* **Work to be completed**
The entries underneath need to be duplicated exactly, with none omitted.

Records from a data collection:
[Start of Attachment]

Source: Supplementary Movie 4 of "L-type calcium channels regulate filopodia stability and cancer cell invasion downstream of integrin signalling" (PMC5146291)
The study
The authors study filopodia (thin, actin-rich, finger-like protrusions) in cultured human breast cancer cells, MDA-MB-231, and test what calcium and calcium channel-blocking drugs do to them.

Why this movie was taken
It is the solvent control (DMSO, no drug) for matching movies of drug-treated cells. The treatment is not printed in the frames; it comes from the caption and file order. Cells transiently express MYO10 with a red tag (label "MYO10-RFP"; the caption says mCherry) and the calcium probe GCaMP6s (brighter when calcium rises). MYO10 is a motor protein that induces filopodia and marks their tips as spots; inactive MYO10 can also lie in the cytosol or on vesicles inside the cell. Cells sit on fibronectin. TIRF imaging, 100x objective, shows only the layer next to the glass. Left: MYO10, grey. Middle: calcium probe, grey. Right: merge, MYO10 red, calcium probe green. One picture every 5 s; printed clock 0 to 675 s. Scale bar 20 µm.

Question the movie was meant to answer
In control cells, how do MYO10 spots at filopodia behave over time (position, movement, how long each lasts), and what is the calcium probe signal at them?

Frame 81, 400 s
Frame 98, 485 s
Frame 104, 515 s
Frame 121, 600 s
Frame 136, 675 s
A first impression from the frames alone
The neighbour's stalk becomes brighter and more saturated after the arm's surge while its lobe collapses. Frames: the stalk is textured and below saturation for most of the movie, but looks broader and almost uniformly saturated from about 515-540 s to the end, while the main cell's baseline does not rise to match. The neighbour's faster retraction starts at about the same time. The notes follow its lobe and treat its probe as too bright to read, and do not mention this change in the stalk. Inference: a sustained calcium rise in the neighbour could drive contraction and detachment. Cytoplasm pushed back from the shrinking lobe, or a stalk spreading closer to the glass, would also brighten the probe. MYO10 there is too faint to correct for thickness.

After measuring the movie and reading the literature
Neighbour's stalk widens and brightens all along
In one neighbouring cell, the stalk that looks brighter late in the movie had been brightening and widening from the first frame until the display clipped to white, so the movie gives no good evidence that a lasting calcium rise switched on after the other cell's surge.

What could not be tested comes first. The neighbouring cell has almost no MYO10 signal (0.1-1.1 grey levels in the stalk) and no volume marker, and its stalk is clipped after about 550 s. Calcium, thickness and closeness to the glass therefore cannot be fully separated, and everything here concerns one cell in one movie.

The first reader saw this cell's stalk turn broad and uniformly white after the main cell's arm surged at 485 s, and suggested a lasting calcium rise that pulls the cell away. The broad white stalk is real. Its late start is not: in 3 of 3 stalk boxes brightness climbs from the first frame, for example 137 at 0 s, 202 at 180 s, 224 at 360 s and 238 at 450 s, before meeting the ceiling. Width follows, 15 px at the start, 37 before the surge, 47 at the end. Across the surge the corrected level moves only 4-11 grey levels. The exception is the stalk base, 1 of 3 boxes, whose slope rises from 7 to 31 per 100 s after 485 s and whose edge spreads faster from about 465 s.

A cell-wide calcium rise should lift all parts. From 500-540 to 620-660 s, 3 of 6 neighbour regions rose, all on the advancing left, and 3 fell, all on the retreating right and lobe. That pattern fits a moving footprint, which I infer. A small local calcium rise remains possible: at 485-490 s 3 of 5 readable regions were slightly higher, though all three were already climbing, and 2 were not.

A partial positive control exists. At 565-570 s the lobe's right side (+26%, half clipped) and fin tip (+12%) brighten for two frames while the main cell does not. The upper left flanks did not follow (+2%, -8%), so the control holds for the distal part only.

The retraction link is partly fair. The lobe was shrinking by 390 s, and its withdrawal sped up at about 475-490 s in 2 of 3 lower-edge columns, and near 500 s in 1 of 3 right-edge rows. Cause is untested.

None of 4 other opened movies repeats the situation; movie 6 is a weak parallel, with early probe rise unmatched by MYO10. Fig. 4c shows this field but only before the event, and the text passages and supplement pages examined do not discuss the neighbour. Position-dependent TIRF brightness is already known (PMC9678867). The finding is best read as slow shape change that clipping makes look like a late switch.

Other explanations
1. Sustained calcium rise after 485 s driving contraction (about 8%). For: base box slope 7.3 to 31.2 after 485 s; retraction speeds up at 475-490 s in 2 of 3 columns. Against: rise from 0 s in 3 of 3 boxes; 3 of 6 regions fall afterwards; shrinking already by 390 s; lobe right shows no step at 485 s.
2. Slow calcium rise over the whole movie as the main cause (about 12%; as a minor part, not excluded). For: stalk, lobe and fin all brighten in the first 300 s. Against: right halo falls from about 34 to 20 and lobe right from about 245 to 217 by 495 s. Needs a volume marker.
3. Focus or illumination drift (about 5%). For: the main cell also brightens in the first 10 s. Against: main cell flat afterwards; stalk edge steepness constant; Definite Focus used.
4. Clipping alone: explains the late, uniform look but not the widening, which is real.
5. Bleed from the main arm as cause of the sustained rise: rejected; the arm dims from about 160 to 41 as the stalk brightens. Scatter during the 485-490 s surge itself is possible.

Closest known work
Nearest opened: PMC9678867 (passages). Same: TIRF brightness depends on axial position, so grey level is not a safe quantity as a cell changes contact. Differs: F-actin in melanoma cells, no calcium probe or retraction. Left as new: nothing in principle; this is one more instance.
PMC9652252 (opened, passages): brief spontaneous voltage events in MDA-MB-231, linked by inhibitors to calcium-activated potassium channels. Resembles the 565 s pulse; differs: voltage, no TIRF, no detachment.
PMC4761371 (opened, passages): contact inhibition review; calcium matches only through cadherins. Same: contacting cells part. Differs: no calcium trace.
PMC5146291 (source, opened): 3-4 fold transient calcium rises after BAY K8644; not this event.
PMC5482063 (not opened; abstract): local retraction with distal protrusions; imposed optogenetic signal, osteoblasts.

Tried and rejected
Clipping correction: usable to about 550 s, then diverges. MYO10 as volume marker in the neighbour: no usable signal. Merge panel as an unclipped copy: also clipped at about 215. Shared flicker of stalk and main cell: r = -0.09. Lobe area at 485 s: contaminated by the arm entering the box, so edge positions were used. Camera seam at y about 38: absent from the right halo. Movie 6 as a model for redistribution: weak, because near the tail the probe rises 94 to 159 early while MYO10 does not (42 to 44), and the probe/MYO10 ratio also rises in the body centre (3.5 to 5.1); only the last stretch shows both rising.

[End of Attachment]

* **Answer below**
Source: Supplementary Movie 4 of "L-type calcium channels regulate filopodia stability and cancer cell invasion downstream of integrin signalling" (PMC5146291)
The study
The authors study filopodia (thin, actin-rich, finger-like protrusions) in cultured human breast cancer cells, MDA-MB-231, and test what calcium and calcium channel-blocking drugs do to them.

Why this movie was taken
It is the solvent control (DMSO, no drug) for matching movies of drug-treated cells. The treatment is not printed in the frames; it comes from the caption and file order. Cells transiently express MYO10 with a red tag (label "MYO10-RFP"; the caption says mCherry) and the calcium probe GCaMP6s (brighter when calcium rises). MYO10 is a motor protein that induces filopodia and marks their tips as spots; inactive MYO10 can also lie in the cytosol or on vesicles inside the cell. Cells sit on fibronectin. TIRF imaging, 100x objective, shows only the layer next to the glass. Left: MYO10, grey. Middle: calcium probe, grey. Right: merge, MYO10 red, calcium probe green. One picture every 5 s; printed clock 0 to 675 s. Scale bar 20 µm.

Question the movie was meant to answer
In control cells, how do MYO10 spots at filopodia behave over time (position, movement, how long each lasts), and what is the calcium probe signal at them?

Frame 81, 400 s
Frame 98, 485 s
Frame 104, 515 s
Frame 121, 600 s
Frame 136, 675 s
A first impression from the frames alone
The neighbour's stalk becomes brighter and more saturated after the arm's surge while its lobe collapses. Frames: the stalk is textured and below saturation for most of the movie, but looks broader and almost uniformly saturated from about 515-540 s to the end, while the main cell's baseline does not rise to match. The neighbour's faster retraction starts at about the same time. The notes follow its lobe and treat its probe as too bright to read, and do not mention this change in the stalk. Inference: a sustained calcium rise in the neighbour could drive contraction and detachment. Cytoplasm pushed back from the shrinking lobe, or a stalk spreading closer to the glass, would also brighten the probe. MYO10 there is too faint to correct for thickness.

After measuring the movie and reading the literature
Neighbour's stalk widens and brightens all along
In one neighbouring cell, the stalk that looks brighter late in the movie had been brightening and widening from the first frame until the display clipped to white, so the movie gives no good evidence that a lasting calcium rise switched on after the other cell's surge.

What could not be tested comes first. The neighbouring cell has almost no MYO10 signal (0.1-1.1 grey levels in the stalk) and no volume marker, and its stalk is clipped after about 550 s. Calcium, thickness and closeness to the glass therefore cannot be fully separated, and everything here concerns one cell in one movie.

The first reader saw this cell's stalk turn broad and uniformly white after the main cell's arm surged at 485 s, and suggested a lasting calcium rise that pulls the cell away. The broad white stalk is real. Its late start is not: in 3 of 3 stalk boxes brightness climbs from the first frame, for example 137 at 0 s, 202 at 180 s, 224 at 360 s and 238 at 450 s, before meeting the ceiling. Width follows, 15 px at the start, 37 before the surge, 47 at the end. Across the surge the corrected level moves only 4-11 grey levels. The exception is the stalk base, 1 of 3 boxes, whose slope rises from 7 to 31 per 100 s after 485 s and whose edge spreads faster from about 465 s.

A cell-wide calcium rise should lift all parts. From 500-540 to 620-660 s, 3 of 6 neighbour regions rose, all on the advancing left, and 3 fell, all on the retreating right and lobe. That pattern fits a moving footprint, which I infer. A small local calcium rise remains possible: at 485-490 s 3 of 5 readable regions were slightly higher, though all three were already climbing, and 2 were not.

A partial positive control exists. At 565-570 s the lobe's right side (+26%, half clipped) and fin tip (+12%) brighten for two frames while the main cell does not. The upper left flanks did not follow (+2%, -8%), so the control holds for the distal part only.

The retraction link is partly fair. The lobe was shrinking by 390 s, and its withdrawal sped up at about 475-490 s in 2 of 3 lower-edge columns, and near 500 s in 1 of 3 right-edge rows. Cause is untested.

None of 4 other opened movies repeats the situation; movie 6 is a weak parallel, with early probe rise unmatched by MYO10. Fig. 4c shows this field but only before the event, and the text passages and supplement pages examined do not discuss the neighbour. Position-dependent TIRF brightness is already known (PMC9678867). The finding is best read as slow shape change that clipping makes look like a late switch.

Other explanations
1. Sustained calcium rise after 485 s driving contraction (about 8%). For: base box slope 7.3 to 31.2 after 485 s; retraction speeds up at 475-490 s in 2 of 3 columns. Against: rise from 0 s in 3 of 3 boxes; 3 of 6 regions fall afterwards; shrinking already by 390 s; lobe right shows no step at 485 s.
2. Slow calcium rise over the whole movie as the main cause (about 12%; as a minor part, not excluded). For: stalk, lobe and fin all brighten in the first 300 s. Against: right halo falls from about 34 to 20 and lobe right from about 245 to 217 by 495 s. Needs a volume marker.
3. Focus or illumination drift (about 5%). For: the main cell also brightens in the first 10 s. Against: main cell flat afterwards; stalk edge steepness constant; Definite Focus used.
4. Clipping alone: explains the late, uniform look but not the widening, which is real.
5. Bleed from the main arm as cause of the sustained rise: rejected; the arm dims from about 160 to 41 as the stalk brightens. Scatter during the 485-490 s surge itself is possible.

Closest known work
Nearest opened: PMC9678867 (passages). Same: TIRF brightness depends on axial position, so grey level is not a safe quantity as a cell changes contact. Differs: F-actin in melanoma cells, no calcium probe or retraction. Left as new: nothing in principle; this is one more instance.
PMC9652252 (opened, passages): brief spontaneous voltage events in MDA-MB-231, linked by inhibitors to calcium-activated potassium channels. Resembles the 565 s pulse; differs: voltage, no TIRF, no detachment.
PMC4761371 (opened, passages): contact inhibition review; calcium matches only through cadherins. Same: contacting cells part. Differs: no calcium trace.
PMC5146291 (source, opened): 3-4 fold transient calcium rises after BAY K8644; not this event.
PMC5482063 (not opened; abstract): local retraction with distal protrusions; imposed optogenetic signal, osteoblasts.

Tried and rejected
Clipping correction: usable to about 550 s, then diverges. MYO10 as volume marker in the neighbour: no usable signal. Merge panel as an unclipped copy: also clipped at about 215. Shared flicker of stalk and main cell: r = -0.09. Lobe area at 485 s: contaminated by the arm entering the box, so edge positions were used. Camera seam at y about 38: absent from the right halo. Movie 6 as a model for redistribution: weak, because near the tail the probe rises 94 to 159 early while MYO10 does not (42 to 44), and the probe/MYO10 ratio also rises in the body centre (3.5 to 5.1); only the last stretch shows both rising.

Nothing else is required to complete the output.